烛风乐队几个人固然是姜来的前辈,但和他陆行止一资本家哪有这样子的论法。
李言打量他一眼,心里却明镜似的,没再勉强。
等菜的功夫,一群人坐一起闲聊。
陈京说起一好笑的事情。
“我有个在娱乐公司做经纪人的朋友,他们这阵子在接触一个乐队。太搞笑了,我朋友说她签下了乐队的的经济约后,突然想起来她前几年拒绝过这几个男孩子。
“当时她是想签一个姑娘,但是那姑娘是乐队鼓手,不签个人合约,非要带着乐队一起才签约,她当时实在不看好乐队的其他人和后续发展,就没谈成。
“结果没想到,兜兜转转了一圈,姑娘退队了,这几个人反而和她签约了。”
这故事姜来越听越耳熟,于是试探性地问了一句,“你朋友不会叫林向楠吧?”
哪知陈京还真兴奋的点了点头。
姜来只能尴尬一笑,然后不好意思地开口:“很有可能,我就是那个姑娘。”
陈京“欸”了一声,不解地问:“为啥啊,当初那么难都没离开,怎么选择这个时候离开。”
众人齐齐向她看过来。
只有陆行止垂着眼眸,像是并不关心她的答案。
姜来不愿意多说自己退队的原因,避重就轻的回答她:“主要是当时林向楠,她想把我往唱跳歌手那方面包装,我想想还是留在乐队打鼓比较开心,就拒绝了。”
“也是,听说这次签下他们,营销也是准备往走流量方向包装的。”
这倒也不奇怪,既然放肆选择了把经济约和唱片约,分开签给传统娱乐公司和独立音乐厂牌,说明顾唯一本人也不是想走传统乐队路线的。

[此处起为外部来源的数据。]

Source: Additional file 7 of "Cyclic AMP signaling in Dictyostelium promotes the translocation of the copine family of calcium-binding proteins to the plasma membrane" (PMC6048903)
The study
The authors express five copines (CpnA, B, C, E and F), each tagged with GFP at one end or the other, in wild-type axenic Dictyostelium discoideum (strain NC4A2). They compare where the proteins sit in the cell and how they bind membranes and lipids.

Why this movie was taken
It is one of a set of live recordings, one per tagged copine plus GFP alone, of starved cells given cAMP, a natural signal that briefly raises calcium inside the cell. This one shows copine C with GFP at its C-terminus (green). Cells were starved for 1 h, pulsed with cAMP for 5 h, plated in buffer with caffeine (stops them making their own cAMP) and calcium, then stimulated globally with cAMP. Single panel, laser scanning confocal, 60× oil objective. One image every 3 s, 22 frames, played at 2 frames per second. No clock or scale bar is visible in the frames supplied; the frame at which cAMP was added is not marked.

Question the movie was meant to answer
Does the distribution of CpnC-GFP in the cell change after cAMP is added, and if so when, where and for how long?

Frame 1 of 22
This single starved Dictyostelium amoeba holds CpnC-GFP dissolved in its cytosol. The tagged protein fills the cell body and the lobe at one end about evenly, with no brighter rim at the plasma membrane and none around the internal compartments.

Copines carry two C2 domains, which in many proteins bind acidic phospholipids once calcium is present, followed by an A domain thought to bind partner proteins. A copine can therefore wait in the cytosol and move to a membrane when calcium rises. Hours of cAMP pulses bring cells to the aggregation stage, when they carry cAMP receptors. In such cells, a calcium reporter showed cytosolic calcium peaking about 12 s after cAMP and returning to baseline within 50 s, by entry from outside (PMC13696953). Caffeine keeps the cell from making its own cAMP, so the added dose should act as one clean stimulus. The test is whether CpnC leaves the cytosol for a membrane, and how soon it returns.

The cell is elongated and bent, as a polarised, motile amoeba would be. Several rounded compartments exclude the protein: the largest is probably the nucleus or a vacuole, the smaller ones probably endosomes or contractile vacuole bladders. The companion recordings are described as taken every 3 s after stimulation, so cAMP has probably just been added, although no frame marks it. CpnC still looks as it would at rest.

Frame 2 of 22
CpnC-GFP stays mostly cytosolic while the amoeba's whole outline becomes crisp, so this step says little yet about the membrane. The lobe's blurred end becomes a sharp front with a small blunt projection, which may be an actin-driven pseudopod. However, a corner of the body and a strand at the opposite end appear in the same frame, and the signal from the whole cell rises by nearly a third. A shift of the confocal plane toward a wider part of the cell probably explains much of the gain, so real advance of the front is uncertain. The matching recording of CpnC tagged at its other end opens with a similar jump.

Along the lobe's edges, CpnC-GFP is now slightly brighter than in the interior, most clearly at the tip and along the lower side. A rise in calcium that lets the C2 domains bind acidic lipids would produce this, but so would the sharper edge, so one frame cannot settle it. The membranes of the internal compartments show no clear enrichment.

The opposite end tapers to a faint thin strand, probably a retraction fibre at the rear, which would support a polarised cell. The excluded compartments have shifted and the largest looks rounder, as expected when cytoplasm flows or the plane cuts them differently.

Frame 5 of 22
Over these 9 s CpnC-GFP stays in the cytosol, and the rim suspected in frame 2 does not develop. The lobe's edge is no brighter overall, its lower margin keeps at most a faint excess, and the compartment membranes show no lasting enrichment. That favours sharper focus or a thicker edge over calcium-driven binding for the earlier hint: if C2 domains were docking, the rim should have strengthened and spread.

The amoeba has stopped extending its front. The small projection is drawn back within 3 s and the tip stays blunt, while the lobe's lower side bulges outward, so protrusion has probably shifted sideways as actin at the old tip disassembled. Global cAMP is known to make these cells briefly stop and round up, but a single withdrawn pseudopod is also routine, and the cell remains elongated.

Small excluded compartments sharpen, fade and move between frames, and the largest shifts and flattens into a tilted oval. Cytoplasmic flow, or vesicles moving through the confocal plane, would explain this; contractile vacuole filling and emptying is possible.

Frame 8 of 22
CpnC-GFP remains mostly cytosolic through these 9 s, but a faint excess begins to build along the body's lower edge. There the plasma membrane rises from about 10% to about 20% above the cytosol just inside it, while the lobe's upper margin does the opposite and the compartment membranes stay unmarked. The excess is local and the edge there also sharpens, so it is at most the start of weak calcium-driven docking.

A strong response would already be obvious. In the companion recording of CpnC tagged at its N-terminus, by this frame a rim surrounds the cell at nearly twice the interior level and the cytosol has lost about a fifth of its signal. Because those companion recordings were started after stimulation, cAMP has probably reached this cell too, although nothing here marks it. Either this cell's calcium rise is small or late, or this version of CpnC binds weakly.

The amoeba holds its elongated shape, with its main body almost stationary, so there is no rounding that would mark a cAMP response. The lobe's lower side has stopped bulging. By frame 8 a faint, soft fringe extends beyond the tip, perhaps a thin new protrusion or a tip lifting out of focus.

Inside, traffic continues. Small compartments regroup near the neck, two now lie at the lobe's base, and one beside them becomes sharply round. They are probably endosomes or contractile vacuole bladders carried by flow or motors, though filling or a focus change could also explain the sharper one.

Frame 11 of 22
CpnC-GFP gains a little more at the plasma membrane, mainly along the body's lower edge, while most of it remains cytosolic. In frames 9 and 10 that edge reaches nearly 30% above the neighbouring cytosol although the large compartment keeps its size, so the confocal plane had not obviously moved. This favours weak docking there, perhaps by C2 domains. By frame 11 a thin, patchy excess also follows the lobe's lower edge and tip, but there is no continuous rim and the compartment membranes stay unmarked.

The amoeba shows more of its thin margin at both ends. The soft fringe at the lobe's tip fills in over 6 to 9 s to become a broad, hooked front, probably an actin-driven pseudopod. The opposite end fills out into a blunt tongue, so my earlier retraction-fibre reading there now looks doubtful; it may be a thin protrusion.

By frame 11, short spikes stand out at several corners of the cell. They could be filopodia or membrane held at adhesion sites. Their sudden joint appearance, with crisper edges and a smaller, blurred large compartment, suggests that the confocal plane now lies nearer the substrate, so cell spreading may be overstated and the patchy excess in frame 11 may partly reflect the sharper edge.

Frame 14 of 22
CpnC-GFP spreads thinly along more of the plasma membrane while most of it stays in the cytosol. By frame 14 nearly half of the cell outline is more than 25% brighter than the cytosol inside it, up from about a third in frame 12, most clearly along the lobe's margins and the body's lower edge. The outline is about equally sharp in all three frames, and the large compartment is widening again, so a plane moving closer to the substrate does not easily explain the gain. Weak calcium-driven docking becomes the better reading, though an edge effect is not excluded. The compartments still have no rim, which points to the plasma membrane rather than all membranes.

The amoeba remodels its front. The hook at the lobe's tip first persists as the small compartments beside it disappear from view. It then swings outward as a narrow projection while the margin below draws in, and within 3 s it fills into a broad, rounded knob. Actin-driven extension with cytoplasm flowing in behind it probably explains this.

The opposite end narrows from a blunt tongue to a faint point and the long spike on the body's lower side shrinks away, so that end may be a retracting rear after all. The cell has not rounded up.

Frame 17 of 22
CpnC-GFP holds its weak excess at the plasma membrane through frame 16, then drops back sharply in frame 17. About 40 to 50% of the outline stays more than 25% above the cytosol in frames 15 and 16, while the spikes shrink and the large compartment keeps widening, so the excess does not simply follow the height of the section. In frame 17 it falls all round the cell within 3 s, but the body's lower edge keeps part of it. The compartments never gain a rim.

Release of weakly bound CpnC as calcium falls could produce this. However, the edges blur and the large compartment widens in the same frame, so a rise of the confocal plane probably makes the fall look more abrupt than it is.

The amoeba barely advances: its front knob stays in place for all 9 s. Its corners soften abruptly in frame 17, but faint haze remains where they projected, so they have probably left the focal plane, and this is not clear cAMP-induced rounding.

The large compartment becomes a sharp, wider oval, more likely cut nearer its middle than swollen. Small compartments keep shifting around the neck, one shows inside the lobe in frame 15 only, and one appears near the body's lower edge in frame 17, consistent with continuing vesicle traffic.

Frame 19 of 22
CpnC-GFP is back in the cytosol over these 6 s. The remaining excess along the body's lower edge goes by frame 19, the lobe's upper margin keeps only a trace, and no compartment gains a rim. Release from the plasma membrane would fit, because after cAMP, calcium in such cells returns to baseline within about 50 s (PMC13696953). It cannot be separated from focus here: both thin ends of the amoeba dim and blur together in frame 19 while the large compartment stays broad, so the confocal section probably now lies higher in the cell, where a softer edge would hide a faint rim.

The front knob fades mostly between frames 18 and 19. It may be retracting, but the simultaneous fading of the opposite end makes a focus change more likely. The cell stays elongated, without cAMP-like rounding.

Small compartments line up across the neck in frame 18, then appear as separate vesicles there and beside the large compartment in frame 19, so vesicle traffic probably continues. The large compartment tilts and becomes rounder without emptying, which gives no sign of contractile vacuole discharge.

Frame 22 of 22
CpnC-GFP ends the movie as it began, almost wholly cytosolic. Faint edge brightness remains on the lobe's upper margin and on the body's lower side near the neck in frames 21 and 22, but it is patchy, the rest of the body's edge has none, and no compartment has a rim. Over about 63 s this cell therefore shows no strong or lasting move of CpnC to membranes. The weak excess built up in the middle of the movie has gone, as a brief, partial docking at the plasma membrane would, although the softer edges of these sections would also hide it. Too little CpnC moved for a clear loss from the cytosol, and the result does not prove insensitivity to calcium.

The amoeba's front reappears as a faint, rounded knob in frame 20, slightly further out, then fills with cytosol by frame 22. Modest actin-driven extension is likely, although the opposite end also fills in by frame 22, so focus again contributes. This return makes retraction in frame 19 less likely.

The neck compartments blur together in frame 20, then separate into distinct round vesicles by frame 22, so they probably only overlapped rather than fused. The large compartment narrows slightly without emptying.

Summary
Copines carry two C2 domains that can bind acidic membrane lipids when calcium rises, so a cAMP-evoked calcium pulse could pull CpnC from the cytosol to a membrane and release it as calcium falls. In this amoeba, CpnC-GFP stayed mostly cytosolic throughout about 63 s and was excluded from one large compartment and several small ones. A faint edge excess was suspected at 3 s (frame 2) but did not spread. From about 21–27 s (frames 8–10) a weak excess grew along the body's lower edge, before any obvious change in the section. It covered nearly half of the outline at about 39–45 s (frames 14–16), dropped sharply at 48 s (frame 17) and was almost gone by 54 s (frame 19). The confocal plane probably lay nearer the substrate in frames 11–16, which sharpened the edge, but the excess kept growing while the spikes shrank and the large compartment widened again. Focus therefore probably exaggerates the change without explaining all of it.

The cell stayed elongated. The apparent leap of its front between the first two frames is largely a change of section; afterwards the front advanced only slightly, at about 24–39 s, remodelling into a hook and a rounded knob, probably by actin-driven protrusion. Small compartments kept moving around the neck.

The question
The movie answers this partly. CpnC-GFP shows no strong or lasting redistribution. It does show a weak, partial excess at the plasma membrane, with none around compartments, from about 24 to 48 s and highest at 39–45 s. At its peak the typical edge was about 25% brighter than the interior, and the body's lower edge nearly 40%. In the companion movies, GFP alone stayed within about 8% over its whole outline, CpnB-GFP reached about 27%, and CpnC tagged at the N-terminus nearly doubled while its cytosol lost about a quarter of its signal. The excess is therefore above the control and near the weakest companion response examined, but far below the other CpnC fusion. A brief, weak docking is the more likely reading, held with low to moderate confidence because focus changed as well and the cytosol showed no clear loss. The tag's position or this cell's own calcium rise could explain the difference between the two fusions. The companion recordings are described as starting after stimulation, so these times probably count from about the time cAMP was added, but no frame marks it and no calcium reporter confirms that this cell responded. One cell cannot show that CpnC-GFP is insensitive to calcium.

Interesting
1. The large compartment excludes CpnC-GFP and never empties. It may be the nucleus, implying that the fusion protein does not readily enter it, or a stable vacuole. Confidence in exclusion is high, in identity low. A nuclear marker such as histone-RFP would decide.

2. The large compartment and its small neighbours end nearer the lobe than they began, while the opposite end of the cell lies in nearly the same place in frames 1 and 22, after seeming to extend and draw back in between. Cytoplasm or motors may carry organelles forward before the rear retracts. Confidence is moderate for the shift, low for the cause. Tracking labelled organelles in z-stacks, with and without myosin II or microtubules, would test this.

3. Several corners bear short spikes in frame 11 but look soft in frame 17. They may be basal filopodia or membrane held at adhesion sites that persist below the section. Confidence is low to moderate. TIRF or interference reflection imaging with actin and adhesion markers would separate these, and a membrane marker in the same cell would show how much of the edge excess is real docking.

他长相不错,只要包装营销跟得上,说不准还真能另辟蹊径,杀出摇滚这个小圈子。
姜来“嗯”了句,对此兴致乏乏。
陆行止却突然笑了一声,说:“姜来,你会比他们发展的好。”
“当然。”姜来点头,丝毫不觉得不好意思。
她从不是妄自菲薄之人,她知道自己只是差点运气和机遇而已。
而如今,烛风的巡演舞台和身旁的陆行止,不都是触手可得的机遇。
正巧服务员进来上菜,这个话题到此为止。
烛风几人知道陆行止不喝酒,便没有特意询问,酒倒到姜来这,卫林问她:“你喝酒不?”
姜来本想说不喝酒的,瞥见陆行止俊朗非凡的面容,又想起昨夜电话里的粘人撒娇,突然恶趣味上头。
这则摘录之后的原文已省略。